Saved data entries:

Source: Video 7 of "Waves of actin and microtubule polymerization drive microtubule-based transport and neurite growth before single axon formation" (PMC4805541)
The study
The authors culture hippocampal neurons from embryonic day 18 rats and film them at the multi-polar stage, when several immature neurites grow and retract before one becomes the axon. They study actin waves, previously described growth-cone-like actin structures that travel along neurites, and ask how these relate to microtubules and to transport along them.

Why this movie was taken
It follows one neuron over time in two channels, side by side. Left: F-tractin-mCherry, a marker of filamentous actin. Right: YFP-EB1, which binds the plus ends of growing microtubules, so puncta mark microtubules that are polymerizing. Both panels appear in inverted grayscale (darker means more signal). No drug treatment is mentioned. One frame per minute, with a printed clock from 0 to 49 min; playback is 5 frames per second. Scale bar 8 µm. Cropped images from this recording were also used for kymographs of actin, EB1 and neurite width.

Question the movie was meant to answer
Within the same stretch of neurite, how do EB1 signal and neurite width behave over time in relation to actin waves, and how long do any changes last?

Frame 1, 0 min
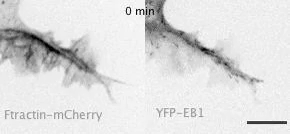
This young hippocampal neuron has yet to choose an axon, and one of its immature neurites runs from the cell body to a fine, forked tip. Two polymer systems build it. Microtubules form the core of the shaft, serving as tracks for motor-driven cargo, and EB1 binds their ends only while they grow. Beneath the membrane, branched and bundled actin filaments push out veils and filopodia. In other work, actin waves have been described as growth-cone-like patches that travel outward along such neurites. The movie asks whether their passage coincides with a wider shaft and more microtubule growth, and how long either lasts.

At the start the shaft is already rich in actin. F-tractin marks dense filaments along it, and ribbed veils fan out several micrometres from both sides, more broadly on one, while the tip carries only thin processes with little F-actin. These veils could belong to one or more waves, but a single frame cannot show travel. EB1 is concentrated in the shaft as streaks and puncta reaching almost to the tip, so microtubules are growing along its length. The veils hold only faint, diffuse EB1, probably mostly unbound protein, suggesting that few microtubules are growing into them.

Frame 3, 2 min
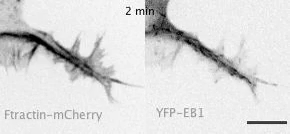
The leading actin-rich region is moving outward, as expected of a wave. Within two minutes the veils along the proximal and middle shaft collapse into narrow, spiky remnants, while new ribbed veils spread several micrometres closer to the fork. Protrusion therefore seems to be shutting down behind and starting ahead, probably through local filament turnover rather than transport of an intact structure. Some veil persists near the cell body, so the rear has not cleared completely.

Behind this front, EB1 forms a denser, more continuous band of streaks, and in the middle shaft F-tractin now outlines two separated edges with EB1 between them. This suggests more growing microtubules in a broadening shaft, although two minutes cannot show whether the change lasts or which comes first. At the tip, one branch lengthens by roughly 3 µm and carries EB1 farther out, so microtubule growth probably reaches into it. The veils remain poor in EB1, as before.

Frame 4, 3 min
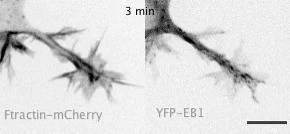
The wave has now reached the end of the neurite and is building a growth-cone-like structure there. F-tractin-marked veils and spikes spread around the distal shaft and fork, while dense actin clears from much of the proximal shaft, leaving two thin edges. There F-actin falls by about half in a minute but EB1 by only an eighth or so, so microtubule growth is outlasting the local actin peak, though only by about a minute so far. Width does not outlast it: the EB1-filled core of the proximal shaft narrows from about 2.1 to 1.5 µm.

At the front, the compact EB1 band splays into separate streaks, some following the lower branch. Growing microtubules probably fan out as the wave opens space. The longer branch keeps its actin, but EB1 no longer reaches as far along it, so growth there has paused or microtubules have shrunk back.

Actin remains active behind the front: the veil beside the cell body collapses into dense bundles, and the proximal shaft puts out a spike roughly 7 µm long. Faint linear EB1 follows this spike, so a microtubule may have entered an actin-driven protrusion, or a bundle may be peeling off the shaft edge.

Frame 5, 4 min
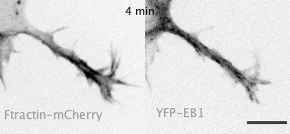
The wave's growth-cone-like structure is reorganizing at the neurite's end: the side veils collapse, leaving dense F-actin in the distal shaft, while protrusion shifts to the fork, where spikes about 5 µm long rise beside the two branches. Filament disassembly and bundling behind the front probably explain this better than simple retraction, since the tip holds its position.

Behind it, F-actin keeps thinning. The proximal spike shortens to about half its length, and the dense bundles beside the cell body give way to a fainter veil. EB1 nonetheless fills the shaft from its base to the fork. The proximal and middle shaft keep the width they had a minute ago, so they are not still swelling. Microtubule growth is therefore outlasting the proximal actin peak, though still only by a couple of minutes, in a shaft that has already lost part of its width there.

EB1 streaks occupy the lower branch and again reach farther along the longer one, so microtubules re-enter it. The new spikes carry only faint, diffuse EB1 and are probably mainly actin-driven.

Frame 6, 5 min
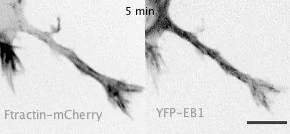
The neurite is now advancing, probably as the wave's actin engages the substrate at the tip. The lower branch extends by roughly 4 µm and the base of the fork moves outward. The tall spikes beside the fork collapse or fold in, while the longer branch thickens without clearly lengthening. F-tractin gathers in dense patches at the base of the fork and in bundles along the lower branch.

EB1 streaks reach farther into both branches, so microtubules are growing into the newly built tip, probably along these actin bundles. The distal shaft, packed with F-actin a minute ago, keeps only two thin edges and loses its veils. F-actin there falls by over 40% in this minute but EB1 by about a quarter, so microtubule growth is fading too, only more slowly. The middle shaft is also slimming slightly rather than widening.

The proximal spike curls into a hook, probably while retracting. At the cell body's margin, a dense new fan of F-actin spikes, carrying some linear EB1, shows that fresh protrusion has started there.

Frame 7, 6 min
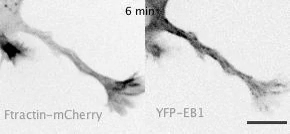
The neurite tip is opening into a broader growth cone, with its F-actin shifting to one side. The lower branch pulls back by a micrometre or so and flattens into pale lobes, while dense F-actin bundles build along the longer branch, which now reaches the edge of the view. EB1 streaks follow that branch, but only faint puncta remain among the lobes, so microtubule growth probably favours the bundled side.

Behind the tip, F-tractin fades to a weak signal along most of the shaft, and the hooked spike is reabsorbed, leaving a low bump. EB1 now declines outward along the shaft: it stays strong proximally, where it has outlasted the actin peak by several minutes, but has lost about a quarter of its signal in the middle shaft over two minutes and about half near the fork, with a modest loss of width. The lag is therefore longest near the cell body.

Beside the cell body, the long spikes collapse into a compact, intensely F-actin-rich patch fringed with short spikes, some facing the neurite. The patch may be contracting or seeding a new wave; its diffuse EB1 gives no clear sign of microtubule growth.

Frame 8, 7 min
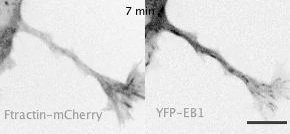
The tip is spreading into a growth cone on both sides of the fork, and growing microtubules now follow on both. F-actin bundles and spikes reach about 2 µm farther on the lower side, while a ribbed veil rises beside the longer branch. Discrete EB1 streaks fan into the lower lobes, where there were only faint puncta, so the bias toward the bundled side that I proposed was at most brief.

In the shaft, F-tractin stays weak, and EB1 streaks are thinning out: the signal drops further in the proximal and middle shaft as the middle shaft slims from about 1.5 to 1.25 µm. Microtubule growth and width are thus both subsiding, a minute or two behind the F-actin rather than persisting unchanged.

Beside the cell body, the compact F-actin patch disperses within a minute into a broader, mottled band along the margin with a faint veil, so its filaments probably disassembled and redistributed. It has not yet launched a wave into this neurite.

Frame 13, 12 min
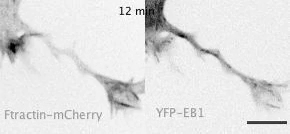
The neurite is settling back after the wave: its shaft slims as microtubule growth subsides. The middle and distal shaft lose EB1 steadily over these five minutes, ending as little more than a single line about 1 µm wide with a few dense segments. The proximal shaft behaves differently: it holds its width of about 1.5 µm and its EB1 streaks until 10 min, with little F-actin, then slims and dims by 11 min. Width and EB1 thus fall together, but later near the cell body than farther out. Fewer growing microtubules probably occupy the narrower shaft, although thinning alone would also lower the summed signal.

The growth cone persists, reshuffling spikes, veils and bundles without clear advance on its visible side. EB1 streaks enter its two sides variably, so microtubules probably probe it repeatedly.

At the cell body, F-actin fans out, fades, then forms two thick bundles about 5 µm long that carry EB1 streaks. By 12 min these give way to a compact patch with a bundle reaching the proximal shaft. This could seed a second wave, but outward travel is not yet visible.

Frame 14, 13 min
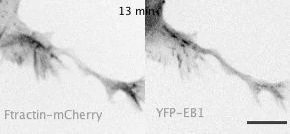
A second wave is probably starting into this neurite, from the actin patch I suspected as its seed. Within a minute the compact patch beside the cell body disperses, and F-tractin instead marks a dense band along the proximal shaft, with a ribbed veil whose bundles reach roughly 6 µm to one side. New assembly next to the old patch probably explains this better than the patch moving intact, and one step is not yet sustained travel.

The proximal shaft broadens at the same time, and its thin EB1 line opens into several separate streaks, while the middle and distal shaft stay narrow and poor in F-actin. Widening and microtubule growth therefore appear together where actin rises, although one-minute sampling cannot order them. Unlike in the shaft veils of the first wave, discrete EB1 streaks enter this one, some along actin bundles, so microtubules probably grow into it.

At the tip, the growth cone's veil collapses into two prongs, with F-actin concentrating along the outer one and EB1 streaks persisting in both.

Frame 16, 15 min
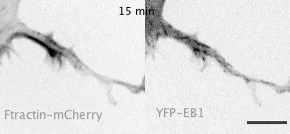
The second wave is now travelling outward, so the proximal patch did seed it. At first the broad veil collapses into thick F-actin bundles while a small actin-tipped lobe appears farther along the shaft. A minute later F-tractin is concentrated in a compact, spiky patch near that lobe, about 3 µm beyond the old veil. Behind it the proximal veil is gone, leaving a smooth, concave edge lined by a dense actin cable, which may be under tension.

The shaft broadens around and just beyond the patch, where F-tractin is moderate. EB1 streaks multiply there, replacing the thin middle-shaft line, and several enter the patch. Widening and microtubule growth thus move outward with the wave, although their order stays unresolved.

The visible growth cone dismantles: its inner prong remains as a thin, actin-poor process, while dense F-actin passes briefly at the view's edge, then fades. It may have collapsed or moved out of view.

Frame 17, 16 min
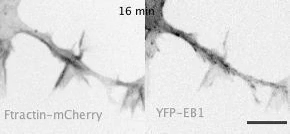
The second wave keeps moving outward: its F-actin-rich centre lies roughly 4 µm farther along the shaft than a minute ago. It now protrudes on both sides, with a thick bundle about 5 µm long edging a thin veil on one side and a similarly long spike on the other. Behind it, the dense cable fades and the earlier spikes disappear, so filaments probably disassemble at the rear while new ones assemble ahead.

EB1 streaks become denser in the middle shaft around the wave. In the proximal shaft, width falls back quickly, from about 1.9 to 1.35 µm, as F-actin drops by 60%, while EB1 loses only about a quarter. Microtubule growth there is again subsiding more slowly than F-actin, so far over a single minute. The new bundle and spike carry mostly faint EB1, but discrete streaks enter the actin-poor prong near the tip, showing that growing microtubules can enter a process with little F-actin.

At the view's edge, a ribbed veil spreads again, so the growth cone I described as dismantling was at least partly remodelling.

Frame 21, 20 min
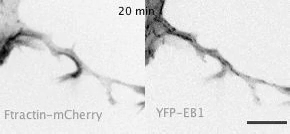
The second wave has stalled and become lopsided: after about 4 µm in the previous minute, its F-actin-rich centre falls back some 3 µm toward the cell body by 18 min and by 20 min lies only about a micrometre beyond where it started. It first fans a broad ribbed veil to one side, which collapses within a minute into a thick actin stalk about 5 µm long, like a short-lived side branch. A minute later the stalk is gone and spikes radiate from the shaft; these then give way to a curved cable and a backward-pointing hook. Contraction or bundling, probably myosin-driven, could explain the bending and the backward shift.

The veil shows mostly diffuse EB1, but linear EB1 signal lines the stalk, so some microtubules probably entered before it was withdrawn. Proximally, EB1 sinks close to its pre-wave level by 17 min, so the lag behind F-actin is short this time. The middle shaft stays broad and rich in EB1 where the actin lingers, then slims by 20 min.

At the cell body, a dense actin patch abruptly builds and sends bundles into the proximal shaft. It may seed a third wave, but travel is not yet visible.

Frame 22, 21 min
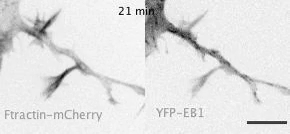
A third wave is probably starting, while the second wave's actin is being diverted into a side process. The dense F-actin patch at the cell body disperses within a minute to a mottled remnant. F-tractin instead marks the proximal shaft, which puts out a small veil on one side and a cluster of spikes on the other, the longest about 5 µm. As with the second wave, disassembly at the old site and assembly next to it could explain this, but sustained travel is not yet shown.

Farther out, the hook straightens and lengthens into a process roughly 8 µm long with a splayed, growth-cone-like end, as the cable along the adjoining shaft fades. The cable may have released tension or fed into this process.

EB1 stays dense in the proximal shaft, which looks slightly broader near the new spikes. EB1 is mostly diffuse in the spikes and side process, so microtubule entry there is uncertain, but it becomes stronger in the actin-poor distal prong, where microtubules probably keep growing.

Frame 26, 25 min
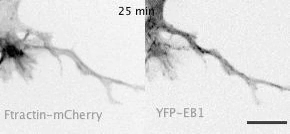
The suspected third wave does not clearly run out along the shaft. Dense F-actin leaves the proximal shaft and appears in the middle shaft within a minute, but that would be a jump of about 9 µm, against the 2–3 µm per minute usual for actin waves (PMC5741660). The second wave's leftover actin was already close to this spot, so renewed assembly there, perhaps joined by the new start, is more likely. Actin then extends toward the fork as a cable at 24 min, with a brief rise in the lower prong. The 8 µm side process is withdrawn to a short spike within a minute, and a long spike appears briefly on the opposite side, so both were transient protrusions.

EB1 streaks multiply in the slightly broadened middle shaft as actin rises, and puncta briefly enter the lower prong. In the proximal shaft, EB1 and width fall back together over about two minutes as actin goes.

At the cell body, a long spike swings toward the shaft, and by 25 min a dense actin patch with fanning bundles forms. An actin strand now bridges it to the shaft and carries EB1 puncta, so microtubules may be growing through it, unless the two processes merely overlap. The patch could seed another wave.

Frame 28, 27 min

Aim of the task
Whatever pictures the records hold, omit them; give again exactly the lines from the one containing "At the start" through the one containing "The leading actin-rich".

Answer space
At the start the shaft is already rich in actin. F-tractin marks dense filaments along it, and ribbed veils fan out several micrometres from both sides, more broadly on one, while the tip carries only thin processes with little F-actin. These veils could belong to one or more waves, but a single frame cannot show travel. EB1 is concentrated in the shaft as streaks and puncta reaching almost to the tip, so microtubules are growing along its length. The veils hold only faint, diffuse EB1, probably mostly unbound protein, suggesting that few microtubules are growing into them.

Frame 3, 2 min
The leading actin-rich region is moving outward, as expected of a wave. Within two minutes the veils along the proximal and middle shaft collapse into narrow, spiky remnants, while new ribbed veils spread several micrometres closer to the fork. Protrusion therefore seems to be shutting down behind and starting ahead, probably through local filament turnover rather than transport of an intact structure. Some veil persists near the cell body, so the rear has not cleared completely.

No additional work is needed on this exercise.